Misi Utamanya Adalah Edukasi
Sarah Creed menunjukkan pameran pertama museum itu yang diberi judul "Muff Busters : Vagina Myths and How to Fight Them" atau "Muff Busters : Mitos Vagina dan Cara Melawannya."
Pendidikan tampaknya merupakan misi utama pembukaan museum ini. Mereka yang datang tidak saja dapat melihat dan berdiskusi tentang seks, seksualitas, identitas gender, kesehatan seksual dan reproduksi; tetapi juga isu-isu yang lebih luas dari itu.
Nah, supaya lebih banyak pengunjung yang tertarik datang dan mendorong terobosan pemikiran tentang hal ini, diputuskan untuk tidak menyebut museum ini sebagai "museum ginekologis" tetapi "museum vagina".
Penggagas museum ini juga ingin menghapus stigma tentang kata itu sendiri, yang kerap dibuang demi eufemisme, atau hanya digunakan untuk merujuk pada alat kelamin perempuan yang samar-sama dan tidak informatif, serta tidak memasukkan makna lain seperti trans, non-binary, atau interseksual.
"Menyebut kata vagina, harusnya seperti mengucapkan kata hidung, mata, atau mulut," ujar Sarah Creed. "Ini hanya bagian lain dari tubuh."

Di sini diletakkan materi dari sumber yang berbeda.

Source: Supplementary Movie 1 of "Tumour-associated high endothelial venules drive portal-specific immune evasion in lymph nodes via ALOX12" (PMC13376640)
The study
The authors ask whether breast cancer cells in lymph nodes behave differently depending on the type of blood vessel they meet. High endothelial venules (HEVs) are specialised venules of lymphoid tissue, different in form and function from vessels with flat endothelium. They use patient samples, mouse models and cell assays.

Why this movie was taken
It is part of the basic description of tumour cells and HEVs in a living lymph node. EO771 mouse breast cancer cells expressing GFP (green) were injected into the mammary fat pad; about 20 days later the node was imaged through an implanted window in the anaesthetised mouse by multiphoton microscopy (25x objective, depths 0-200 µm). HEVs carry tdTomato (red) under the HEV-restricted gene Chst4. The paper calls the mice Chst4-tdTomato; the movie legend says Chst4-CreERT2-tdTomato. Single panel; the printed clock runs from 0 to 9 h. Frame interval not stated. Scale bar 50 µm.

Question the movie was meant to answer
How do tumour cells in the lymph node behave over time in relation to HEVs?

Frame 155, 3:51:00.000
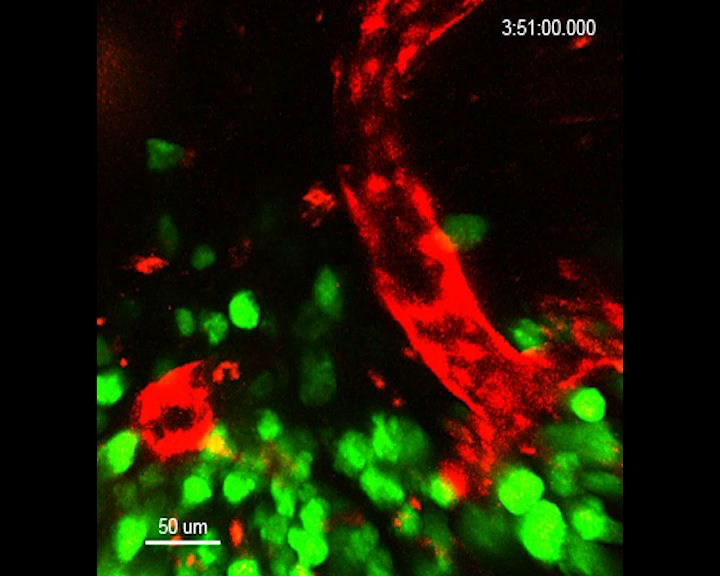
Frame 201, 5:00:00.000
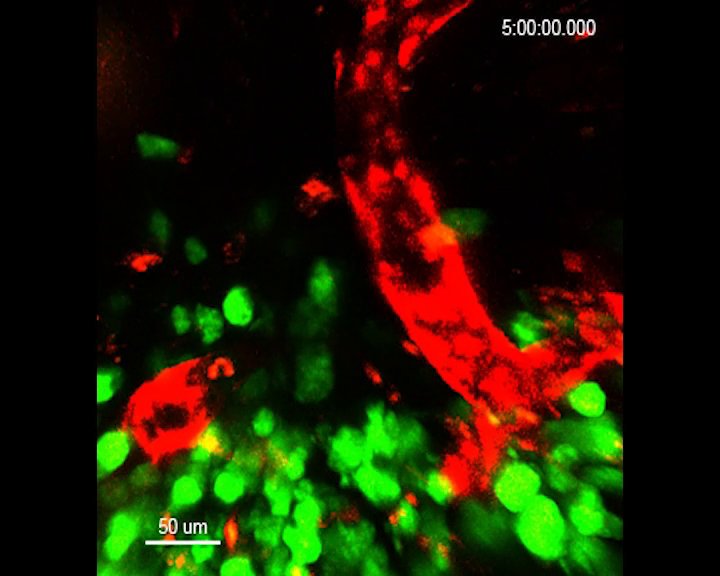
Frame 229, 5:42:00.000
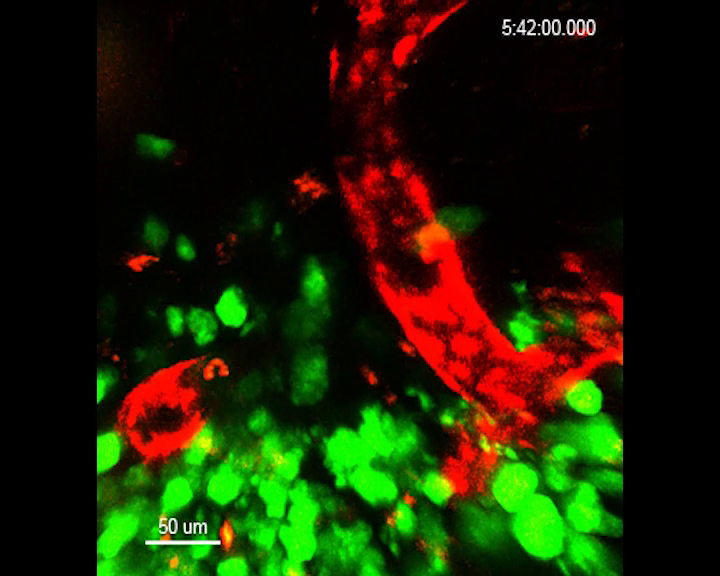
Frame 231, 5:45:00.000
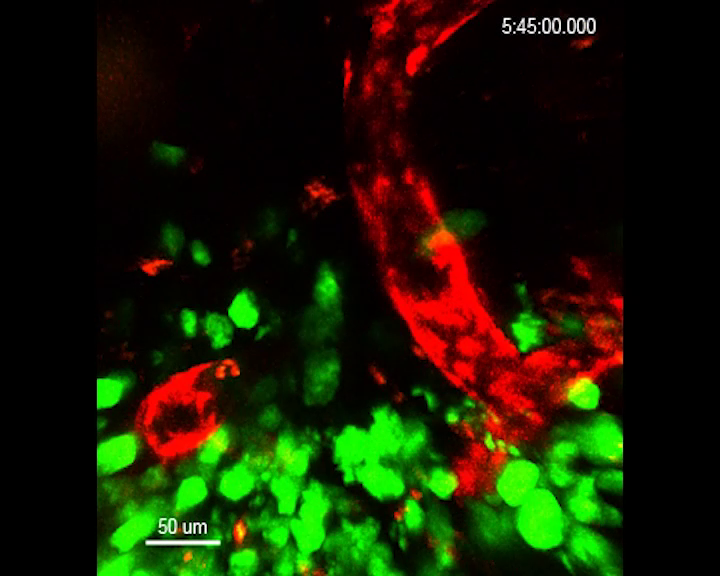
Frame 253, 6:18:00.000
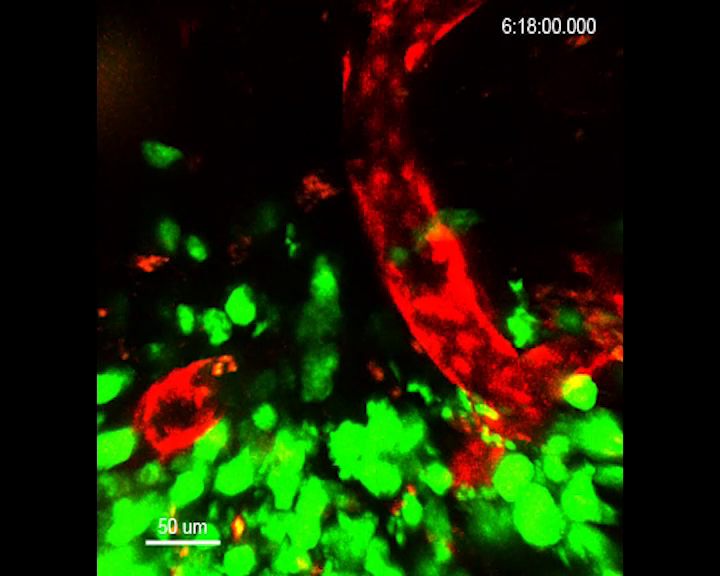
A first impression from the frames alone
A solitary tumour cell passes from outside to inside the long HEV outline over about four hours. Frames: the cell rests outside the wall for hours. After 3:51 it elongates, spreads an inner lobe over the endothelium, straddles the wall by 7:24, trails a tail, and lies rounded inside the outline by about 8:09, where it stays to 9:00. Vessel width barely changes. Known: HEVs normally carry lymphocytes from blood into tissue, so this runs opposite to the main physiological direction. Inference: slow intravasation through an HEV. Sliding over the roof or under the floor of the vessel is the main rival, because depth and lumen are not marked.

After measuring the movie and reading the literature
Tumour cell enters venule outline; already reported
In this movie one breast cancer cell lengthens and moves across the edge of a lymph-node venule until it lies wholly within the vessel's outline, an event the authors themselves marked with an arrowhead, but the flat view cannot show whether it entered the blood space or slid above or below the vessel.

The test that would settle the meaning of this event, the depth of this cell relative to the vessel wall, cannot be run on the movie. What can be said is that one of three tumour cells tracked on the tumour-poor side of the long HEV begins just outside the vessel's edge and ends wholly within its outline. Its centroid goes from 16 um outside to 22 um inside the fitted edge over nine hours, and all of its area is inside from about 8:03. It lengthens from 30 to 53 um by 5:42 and rounds again.

Two parts of the first account need correcting. Overlap grows from about 1 h, so the cell does not rest and then set off at 3:51; that abrupt look comes from a display step with a sideways jump. And up to 3:39 two neighbouring tumour cells drift the same way by 14 and 19 um, against 17 um for this one, so the early approach is largely shared. After 5:45 it moves about 20 um more than they do, which is its own.

Does it enter the blood? I first took a dip in wall red at the crossing as a sign of passage. With earlier frames and other wall rows as controls, similar dips are found without crossing, and the channel is saturated; that evidence is withdrawn. Red under the cell is higher than around it in mid-course, as overlap would give, and lower only at the end. A green body of 11-13 um appears ahead of the leading lobe at about 5:51, briefly linked to it by green, and crosses to the far edge of the vessel. In flowing blood a loose body should be swept off (established knowledge), so flow is absent, the body is held, or it travels outside the lumen. Its steps follow those of the cell only weakly (r = 0.24), so its origin stays open. I put entry into wall, sheath or lumen at about 45% and sliding over or under at about 50%.

The paper already reports the event. The text says cells moved towards and intravasated HEVs at about 9 um/h, citing this movie, and Supplementary Fig. 2b puts an arrowhead on this cell at 540 min. Its orthogonal views show another field. Exit through lymph-node HEVs had been proposed earlier, as a reviewer notes. What is left is a caution about one example and one undescribed small body.

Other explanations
1. Sliding over the roof or under the floor, about 50%. For: no depth information; added red and green at overlap in mid-course; no wall gap shown; no wash-out; the small body crosses the whole outline to the far edge. Against: elongation at the wall and lower red under the cell at the end, both weak.
2. Tissue shift or focal change alone, about 5%. For: shared drift to 3:39 and jump near 3:51. Against: about 20 um beyond the neighbours after 5:45, with shape change.
3. Gain change making false overlap: rejected as sole cause, since position changes within constant-gain stretches, but it creates the sudden look of entry at 3:51.
4. The small body as a separate cell or a GFP-carrying phagocyte: open. For: many small green bodies appear elsewhere after about 5 h, and in the wall frame its steps follow the cell's only weakly (r = 0.24, n = 61 steps). Against: early green link, similar net movement (-17.7 against -17.2 um) and near-constant separation of 33-39 um. The r of 0.82 in image coordinates includes shared image jitter and is not evidence.

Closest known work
PMC13376640 (source; opened in passages): same cell, same claim; nothing of the main finding is left as new.
PMC8487881 (opened in passages): nearest other paper opened. Review stating that two 2018 studies concluded LN HEVs could be an exit route for cancer cells, and questioning its relevance; no single-cell time course in the passages.
PMC7649363 (opened in passages): re-dissemination from lymph node metastases through TMEM doorways on blood vessels, openings of about 20 min; here hours, on an HEV.
PMC9715433 (opened in passages): T and B cells cross HEVs through a perivascular channel between endothelium and reticular cells; trans-endothelial step about 3 min for B cells; opposite direction and much faster; shows a sheath that could hold cells inside the red outline's margin.
PMC6002772 (Pereira 2018): not in the open collection; title only, a check.
PMC8331046 (opening only): breast cancer cells move along, penetrate and exit endothelial networks in culture.
Left as possibly new: only the small body, 1 event, untested.

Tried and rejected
Wall-gap test: first read as a local dip at the crossing; with earlier frames and other rows as controls it is not specific, so I dropped it. Step correlation of cell and small body in the wall frame is weak (r = 0.24), so 'in step' is narrowed to similar net movement. Chained whole-vessel registration was unstable at gain steps, so positions are relative to fitted edges. Landmark templates are loose: along-wall ambiguity and likely slips on changing objects. Apparent area of the cell fell from 532 to 401 um2 with changing gain and thresholds, so it may also be leaving focus. 'Rests outside for hours, then enters after 3:51' is rejected. Searches on fragments or blebs gave no match in titles and openings. First script failed on import.

Pameran pertama museum ini telah dibuka pertengahan November lalu dan tidak memungut biaya sama sekali. Museum akan buka setiap hari dan melangsungkan tur serta diskusi dan pertunjukan-pertunjukkan terkait isu perempuan.

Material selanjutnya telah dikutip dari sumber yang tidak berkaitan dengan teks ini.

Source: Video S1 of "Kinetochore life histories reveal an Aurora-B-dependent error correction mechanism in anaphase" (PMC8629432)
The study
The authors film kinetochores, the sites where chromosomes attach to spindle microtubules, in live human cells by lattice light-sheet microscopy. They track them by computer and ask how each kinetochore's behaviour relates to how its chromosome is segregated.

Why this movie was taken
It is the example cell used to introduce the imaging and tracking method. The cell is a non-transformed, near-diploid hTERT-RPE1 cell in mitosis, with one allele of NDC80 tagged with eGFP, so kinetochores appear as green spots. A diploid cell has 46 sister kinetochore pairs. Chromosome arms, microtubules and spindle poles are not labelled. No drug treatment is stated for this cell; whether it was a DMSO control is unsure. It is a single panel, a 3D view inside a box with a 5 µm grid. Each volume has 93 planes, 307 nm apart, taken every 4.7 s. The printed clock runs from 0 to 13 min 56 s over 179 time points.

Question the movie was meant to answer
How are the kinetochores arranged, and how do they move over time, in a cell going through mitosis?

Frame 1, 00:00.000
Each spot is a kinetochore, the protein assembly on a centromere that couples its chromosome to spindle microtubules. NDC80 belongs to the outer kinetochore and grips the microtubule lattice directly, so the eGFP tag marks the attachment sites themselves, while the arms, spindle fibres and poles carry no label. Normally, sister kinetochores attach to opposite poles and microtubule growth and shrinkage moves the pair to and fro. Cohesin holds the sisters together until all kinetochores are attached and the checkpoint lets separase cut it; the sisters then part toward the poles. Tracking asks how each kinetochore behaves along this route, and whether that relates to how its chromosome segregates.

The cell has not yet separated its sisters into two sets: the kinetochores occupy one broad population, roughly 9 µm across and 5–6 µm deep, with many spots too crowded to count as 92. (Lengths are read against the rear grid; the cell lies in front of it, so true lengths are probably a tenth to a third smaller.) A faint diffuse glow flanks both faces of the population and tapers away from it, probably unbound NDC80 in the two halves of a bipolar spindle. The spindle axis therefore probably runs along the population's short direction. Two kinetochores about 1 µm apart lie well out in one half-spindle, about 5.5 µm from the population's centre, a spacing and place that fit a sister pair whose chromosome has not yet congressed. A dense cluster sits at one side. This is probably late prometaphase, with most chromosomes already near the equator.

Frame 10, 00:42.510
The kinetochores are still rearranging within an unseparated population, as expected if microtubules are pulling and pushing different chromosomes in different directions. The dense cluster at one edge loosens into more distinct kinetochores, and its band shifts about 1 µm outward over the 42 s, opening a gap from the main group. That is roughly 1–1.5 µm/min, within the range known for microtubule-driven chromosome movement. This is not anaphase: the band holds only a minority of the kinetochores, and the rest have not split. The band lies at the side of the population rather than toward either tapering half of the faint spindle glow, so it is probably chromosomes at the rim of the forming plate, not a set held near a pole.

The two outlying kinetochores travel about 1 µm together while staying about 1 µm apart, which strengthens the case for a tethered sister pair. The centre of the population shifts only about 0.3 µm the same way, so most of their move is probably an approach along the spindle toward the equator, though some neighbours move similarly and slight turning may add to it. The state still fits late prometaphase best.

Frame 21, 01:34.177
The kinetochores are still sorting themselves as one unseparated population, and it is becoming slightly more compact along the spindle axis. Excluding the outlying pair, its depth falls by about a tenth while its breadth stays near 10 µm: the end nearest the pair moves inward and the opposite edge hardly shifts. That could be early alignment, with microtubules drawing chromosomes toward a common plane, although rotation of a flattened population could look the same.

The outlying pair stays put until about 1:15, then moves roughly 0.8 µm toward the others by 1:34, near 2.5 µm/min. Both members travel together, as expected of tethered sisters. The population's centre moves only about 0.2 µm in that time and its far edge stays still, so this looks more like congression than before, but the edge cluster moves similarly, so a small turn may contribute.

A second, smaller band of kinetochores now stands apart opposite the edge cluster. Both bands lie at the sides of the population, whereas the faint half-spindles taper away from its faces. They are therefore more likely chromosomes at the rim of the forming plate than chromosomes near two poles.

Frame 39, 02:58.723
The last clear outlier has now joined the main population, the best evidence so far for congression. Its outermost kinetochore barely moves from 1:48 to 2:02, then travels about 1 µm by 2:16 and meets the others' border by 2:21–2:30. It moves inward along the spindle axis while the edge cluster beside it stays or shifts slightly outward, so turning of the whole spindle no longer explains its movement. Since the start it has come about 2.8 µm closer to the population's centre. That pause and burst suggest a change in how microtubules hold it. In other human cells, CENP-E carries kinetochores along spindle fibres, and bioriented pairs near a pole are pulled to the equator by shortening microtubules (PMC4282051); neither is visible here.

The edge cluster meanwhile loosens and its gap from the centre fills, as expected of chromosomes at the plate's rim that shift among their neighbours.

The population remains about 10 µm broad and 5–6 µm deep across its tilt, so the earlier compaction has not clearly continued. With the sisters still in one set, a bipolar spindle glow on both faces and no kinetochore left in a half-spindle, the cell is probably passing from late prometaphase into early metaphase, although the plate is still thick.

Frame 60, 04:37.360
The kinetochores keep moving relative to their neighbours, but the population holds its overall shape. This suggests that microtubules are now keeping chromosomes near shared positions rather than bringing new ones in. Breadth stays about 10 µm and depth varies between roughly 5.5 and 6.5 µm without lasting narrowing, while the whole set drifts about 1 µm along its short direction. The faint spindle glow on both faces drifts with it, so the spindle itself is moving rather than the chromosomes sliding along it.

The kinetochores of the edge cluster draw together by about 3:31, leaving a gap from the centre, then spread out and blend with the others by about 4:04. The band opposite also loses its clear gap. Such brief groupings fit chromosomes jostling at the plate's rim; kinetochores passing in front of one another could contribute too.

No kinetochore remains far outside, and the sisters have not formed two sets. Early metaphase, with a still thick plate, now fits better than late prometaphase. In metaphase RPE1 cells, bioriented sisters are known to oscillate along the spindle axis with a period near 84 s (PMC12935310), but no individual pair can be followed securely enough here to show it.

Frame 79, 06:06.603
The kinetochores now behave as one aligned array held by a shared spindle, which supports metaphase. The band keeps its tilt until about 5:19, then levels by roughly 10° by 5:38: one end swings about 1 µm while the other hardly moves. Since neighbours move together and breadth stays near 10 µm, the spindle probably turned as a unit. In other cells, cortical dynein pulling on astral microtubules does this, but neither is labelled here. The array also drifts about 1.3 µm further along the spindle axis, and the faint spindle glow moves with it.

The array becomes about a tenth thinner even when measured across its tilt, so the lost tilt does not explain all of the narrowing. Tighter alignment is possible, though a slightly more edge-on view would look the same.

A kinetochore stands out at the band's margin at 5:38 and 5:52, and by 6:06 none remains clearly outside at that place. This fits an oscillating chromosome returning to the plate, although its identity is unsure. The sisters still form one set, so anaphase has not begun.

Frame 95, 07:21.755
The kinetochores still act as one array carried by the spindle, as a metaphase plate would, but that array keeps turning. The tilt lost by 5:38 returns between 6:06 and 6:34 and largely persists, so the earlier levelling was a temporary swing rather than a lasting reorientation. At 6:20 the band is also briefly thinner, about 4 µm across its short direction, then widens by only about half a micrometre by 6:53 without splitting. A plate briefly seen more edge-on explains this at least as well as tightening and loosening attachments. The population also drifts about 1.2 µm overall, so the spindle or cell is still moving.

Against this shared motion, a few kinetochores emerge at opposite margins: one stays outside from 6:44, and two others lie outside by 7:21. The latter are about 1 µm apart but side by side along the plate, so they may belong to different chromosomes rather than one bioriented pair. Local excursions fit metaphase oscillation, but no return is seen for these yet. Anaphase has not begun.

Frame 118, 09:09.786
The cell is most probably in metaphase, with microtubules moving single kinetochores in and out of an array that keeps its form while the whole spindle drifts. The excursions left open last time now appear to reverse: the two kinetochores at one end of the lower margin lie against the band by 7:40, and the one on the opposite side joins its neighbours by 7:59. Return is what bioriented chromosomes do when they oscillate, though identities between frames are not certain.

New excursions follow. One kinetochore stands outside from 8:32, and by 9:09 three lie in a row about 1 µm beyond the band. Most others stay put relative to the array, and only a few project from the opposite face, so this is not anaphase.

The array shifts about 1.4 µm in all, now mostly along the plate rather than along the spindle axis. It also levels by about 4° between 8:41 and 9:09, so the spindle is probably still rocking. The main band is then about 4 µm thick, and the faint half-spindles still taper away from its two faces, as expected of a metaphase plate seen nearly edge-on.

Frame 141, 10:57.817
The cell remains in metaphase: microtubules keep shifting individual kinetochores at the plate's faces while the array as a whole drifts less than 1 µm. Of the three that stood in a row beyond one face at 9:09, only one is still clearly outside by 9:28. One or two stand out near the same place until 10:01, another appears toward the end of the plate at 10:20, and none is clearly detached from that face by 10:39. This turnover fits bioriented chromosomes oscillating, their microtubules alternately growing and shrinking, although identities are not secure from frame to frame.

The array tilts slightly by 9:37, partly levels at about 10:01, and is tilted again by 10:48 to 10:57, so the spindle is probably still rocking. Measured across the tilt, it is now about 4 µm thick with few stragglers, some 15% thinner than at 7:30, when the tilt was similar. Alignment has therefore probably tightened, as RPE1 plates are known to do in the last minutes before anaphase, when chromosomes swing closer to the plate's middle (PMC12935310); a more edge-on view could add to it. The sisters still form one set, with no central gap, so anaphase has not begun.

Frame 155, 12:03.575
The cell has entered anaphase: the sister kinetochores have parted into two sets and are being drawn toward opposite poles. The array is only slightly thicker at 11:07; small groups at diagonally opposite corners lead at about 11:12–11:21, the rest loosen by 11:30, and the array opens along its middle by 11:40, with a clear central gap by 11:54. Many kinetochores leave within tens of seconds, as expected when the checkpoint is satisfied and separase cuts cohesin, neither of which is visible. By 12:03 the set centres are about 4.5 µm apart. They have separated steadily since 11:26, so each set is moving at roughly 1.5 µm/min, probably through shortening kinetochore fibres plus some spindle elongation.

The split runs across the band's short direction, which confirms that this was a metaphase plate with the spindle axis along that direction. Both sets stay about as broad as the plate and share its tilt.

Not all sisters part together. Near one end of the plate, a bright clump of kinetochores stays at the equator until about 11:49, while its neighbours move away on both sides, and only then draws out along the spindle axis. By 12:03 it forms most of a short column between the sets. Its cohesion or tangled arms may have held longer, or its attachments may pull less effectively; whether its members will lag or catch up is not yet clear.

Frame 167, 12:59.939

Yang harus terus dipikirkan adalah bagaimana membuat pengunjung terus datang ke museum itu dengan maksud dan tujuan yang sama. Bukan sekedar karena ingin tahu dan foto-foto.
Sejauh ini sudah ada "museum vagina online" yang berbasis di Austria. Juga "Phallological Museum" di Islandia yang memamerkan lebih dari 215 penis dan bagian penis berbagai mamalia darat dan laut.